Compared to those washed with pure water or warm pure water,
Those washed with carbon dioxide gas-absorbed water had a small amount of chloride ion leak, and the concentration decreased quickly.

[0036]

According to the present invention, a cation exchange resin containing a trace amount of an anion exchange resin is regenerated by passing an acid solution, and after extruding the acid solution, it is washed by passing a carbon dioxide gas-absorbed water. Therefore, even when an anion exchange resin degraded by long-term use is used, the chloride ions exchanged and adsorbed on the anion exchange resin can be eluted, whereby the leakage of anions in the washing with water after regeneration can be achieved. The amount can be reduced, so that the water washing can be completed in a short time, and the anion exchange resin can be used for a long period of time.
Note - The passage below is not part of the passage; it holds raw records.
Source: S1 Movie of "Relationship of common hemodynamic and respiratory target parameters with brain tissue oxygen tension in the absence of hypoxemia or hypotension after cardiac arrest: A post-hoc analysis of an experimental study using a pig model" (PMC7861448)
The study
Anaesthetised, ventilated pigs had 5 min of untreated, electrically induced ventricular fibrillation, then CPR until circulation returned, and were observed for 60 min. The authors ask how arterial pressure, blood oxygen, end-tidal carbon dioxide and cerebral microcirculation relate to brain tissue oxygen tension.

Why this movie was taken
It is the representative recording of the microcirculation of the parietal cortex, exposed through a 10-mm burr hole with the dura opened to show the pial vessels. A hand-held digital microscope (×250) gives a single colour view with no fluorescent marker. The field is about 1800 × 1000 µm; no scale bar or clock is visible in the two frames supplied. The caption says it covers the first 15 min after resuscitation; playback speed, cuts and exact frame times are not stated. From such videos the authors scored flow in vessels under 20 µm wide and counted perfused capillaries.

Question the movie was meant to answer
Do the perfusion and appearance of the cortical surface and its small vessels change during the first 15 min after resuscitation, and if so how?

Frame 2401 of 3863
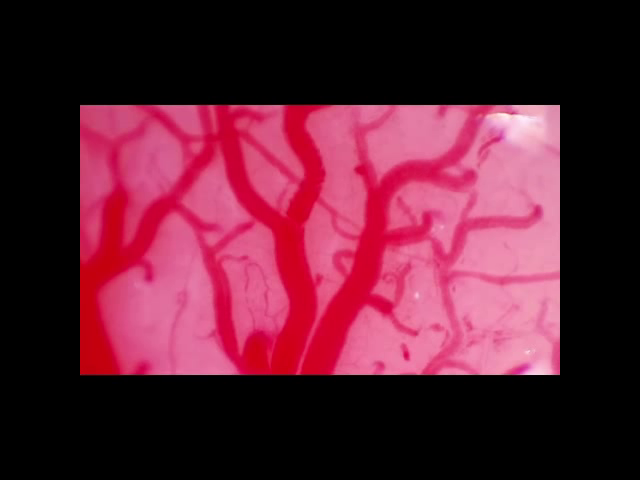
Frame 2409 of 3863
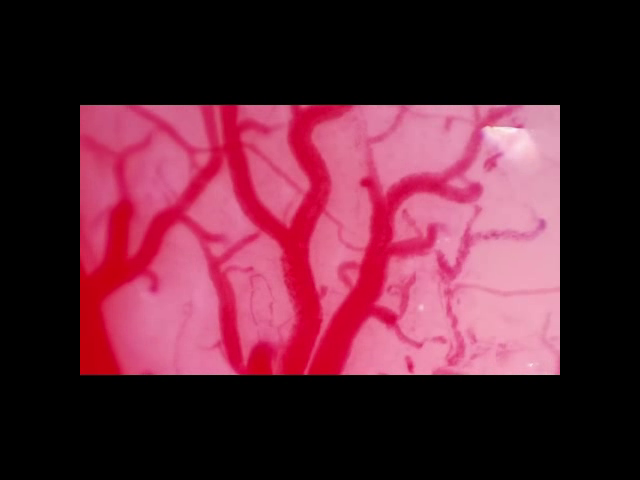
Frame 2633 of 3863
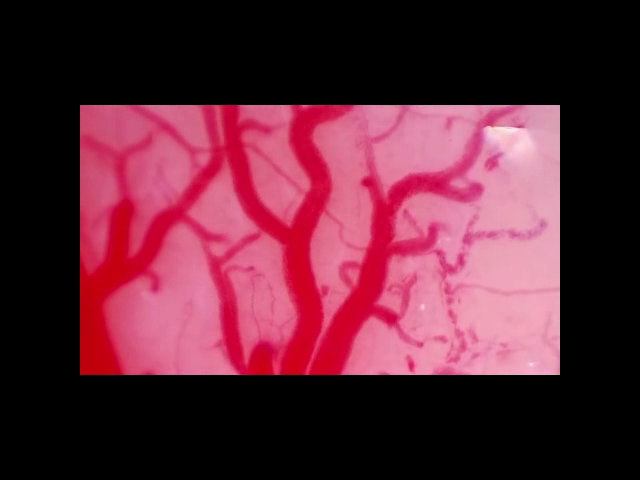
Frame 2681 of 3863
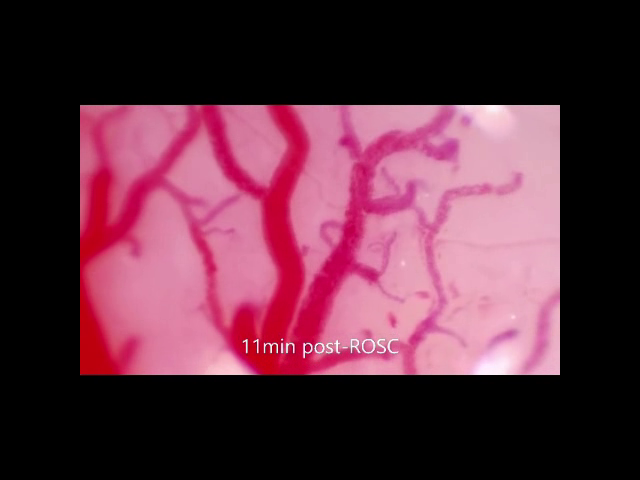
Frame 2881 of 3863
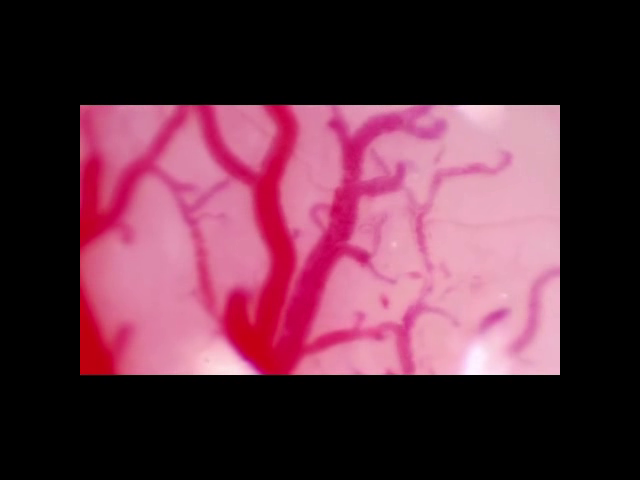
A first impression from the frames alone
Arteriolar red-cell columns collapse between the 9- and 11-minute clips while the large veins stay filled. Seen: both thin vessels are sharp and continuous at 9 min, about a quarter narrower and paler across the 9-to-10-minute cut, and barely traceable at 11 min, while the middle trunk stays full. Defocus would widen them, so the narrowing is real. Known: delayed hypoperfusion after arrest is usually described later and as more gradual. Inference: an abrupt early change could be a pressure fall as resuscitation adrenaline wears off, active constriction, or a constrictive response to spreading depolarisation in injured cortex. It could also be pressure from the hand-held microscope. The later events in the film follow this step.

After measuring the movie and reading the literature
Small brain-surface vessels thin minutes after resuscitation
In one resuscitated pig, two thin brain-surface vessels, probably small arteries, narrowed and paled sharply between the 9- and 10-minute clips and were almost invisible at 11 minutes while the largest central vein looked full; a nearby small vein paled about as much.

What could not be tested comes first. The movie shows one pig, there is no second recording, the vessel wall is invisible, flow direction was not measurable, and this animal's pressure trace was not available. 'Arteriole' and 'constriction' are therefore inferences.

The step itself is real. I registered the clips and measured green-channel profiles. In three of three stretches, from two thin vessels, the red-cell column narrowed between the 9- and 10-minute clips to 0.74-0.89 of its width, and its absorbance fell to 0.22-0.43. At 11 minutes both vessels were nearly invisible, and they stayed faint to 15 minutes. Blurring does not narrow them. A small presumed venule in the same field barely changed at that cut, and did not narrow when it later lost half its absorbance.

Several parts of the first account do not hold. The fading starts by 8 minutes. With about 240 frames shown per labelled minute, 'abrupt' is not established. It is not confined to arterioles: a small right-hand presumed venule lost as much absorbance and width, and in an unselected map the steep loss appears in 8 of 29 measurable segments, not all of them the named vessels. Only the middle trunk stays full; the right trunk and left branch are granular by 11 minutes.

I also considered that arterioles fade first. Against two presumed venules this held in three of three stretches, but in the unselected map one stretch was level with a venule, and other segments also faded early. I keep it only as a suggestion.

The microscope is an unlikely main cause: a larger reframing earlier changed nothing, the first drop came without a shift, and moving the view back restored nothing. Pressing without sideways movement remains untested. A pressure fall is unlikely on group evidence: median arterial pressure in the ten pigs was about 120-130 mmHg in this window and none was hypotensive.

The best explanation is constriction and underfilling of arterioles as early hyperaemia ends. Absorbance fell more than width predicts, so dilution of red cells contributes and could, with a thicker plasma layer, be the whole cause.

The paper reports the general event, pallor with falling flow index and capillary number, but not arterioles. The same group later measured pial arterioles with the same microscope, from 30 minutes, and attributes hypoperfusion to constriction. Two close papers could not be opened. What is left is an earlier example, in one pig, of a known process.

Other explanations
Red-cell dilution or a thicker plasma layer with unchanged wall, as sole cause: about 20-25%. For: OD falls more than width squared; V1 narrowed when it emptied. Against: V2 lost OD without narrowing. Not excluded.

Systemic pressure fall as adrenaline wears off: about 5%. Against: group MAP plateau and stated absence of hypotension. This pig's trace not seen.

Probe pressure, reframing, focus or exposure as main cause: about 5-8%. Against: a 37x21 px reframing at frame 246 left all five vessels at x0.94-0.99; the 7-8 min cut had no shift (0, 0.5 px) yet the arterioles dropped; a 70x20 px return at 3116 restored nothing in them; blur does not narrow. For: the 9-10 cut did include an 11.5x6 px shift and a background rise (B 142 to 164). Pressure without sideways shift is untested.

Spreading depolarisation with inverse coupling: about 5%. Right-sided vessels change before some left-sided ones, but there is no electrical record and lighting and framing are uneven.

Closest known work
Nearest opened: PMC11778705 (selected passages). Same: pig arrest, same microscope model and field, pial arteriole diameter and flow index; saline group about 88% of baseline at 38 min after ROSC, MFI about 42% at 35 min; it cites pial arteriole constriction as responsible for post-arrest hypoperfusion. Differs: 14-min arrest, closed window, post-arrest diameters only from 30 min (103-118% before treatment). Left as new: narrowed columns already at 10 min, in one pig.

PMC9730607 (opened): rabbit pial arterioles after 15 min ischaemia; authors cite earlier work with temporary dilation then constriction; in the control group here constriction was significant at 120 min.

PMC8198967 (opened): pig, same microscope; raised capillary count for the first 10 min; no arteriole diameters in passages read.

PMC5561008 (opened): review; hyperaemia 5-30 min, then hypoperfusion, also given as starting at 15-60 min.

PMC6219610 (opened): rabbit ultrasound; transient hyperaemia within 20 min.

PMC6501505 (Li et al.) and PMC9238727 (Lee et al.): tried, not in the open collection; may already hold the early arteriolar time course.

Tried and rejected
Arteriole-first sequence as a headline: after an unselected map of 54 segments (29 unsaturated) it was demoted. That map is noisy: the 7/6 min ratio has SD 0.18 over all segments, inflated by saturated and trunk-edge segments; 13 of 25 saturated segments also read below x0.85 and are not interpretable. Colour ratio as an arteriole test: dominated by path length and faintness. Upper-left and upper-right hand-placed profiles: unusable. First-pass trunk widths: window too narrow, redone. Granule correlation in V1 fell from 0.79 to 0.29 at 10 min, which suggests moving cells, but with every seventh frame no speed or direction is claimed. Slow OD rises in late clips (about x1.4-2 at 13-14 min): clips too short to call vasomotion.

[Brief description of the drawings]

FIG. 1 is a system diagram showing a method for regenerating a cation exchange resin of an example.

FIG. 2 is a system diagram showing a method for regenerating a cation exchange resin according to another example.

FIG. 3 is a graph showing a change in chlorine ion concentration at the time of flowing water washing of a condensate desalination apparatus.

[Explanation of symbols]

 Reference Signs List A Mixed-bed desalination tower B Cation regeneration tower C Anion regeneration tower D Resin tank 1 Cation exchange resin 2 Anion exchange resin 3 Chemical injection pipe 4 Drainage pipe 5 Washing water pipe 6, 16 Water supply pipe 7, 8 Mixing tank 9 Carbon dioxide gas cylinder 11 Regulator 12 Conductivity Meter 13 Flow Meter 14 Dry Ice 15 Dry Ice Melting Tank

──────────────────────────────────────────────────続 き Continuing on the front page (72) Inventor Nobuhiro Oda 3-4-7 Nishi-Shinjuku, Shinjuku-ku, Tokyo Inside Kurita Kogyo Co., Ltd. (72) Inventor Takeshi Tsurumi 3-4-2 Nishishinjuku, Shinjuku-ku, Tokyo No. Kurita Kogyo Co., Ltd. (56) References JP-A-61-97039 (JP, A) JP-A-51-73749 (JP, A) JP-A-56-62546 (JP, A) (58) Field (Int.Cl. ⁷ , DB name) B01J 49/00-49/02 C02F 1/42

Claims (1)

(57) [Claims] 1. A method for regenerating a cation exchange resin in a mixed-bed desalination apparatus comprising a strongly acidic cation exchange resin and a strongly basic anion exchange resin, wherein the cation exchange resin contains a small amount of anion exchange resin by utilizing a specific gravity difference. Separating the resin, regenerating by passing an acid solution through the cation exchange resin, extruding the acid solution, and washing by passing a carbon dioxide-absorbed water through the mixed bed type desalination apparatus. A method for regenerating a cation exchange resin.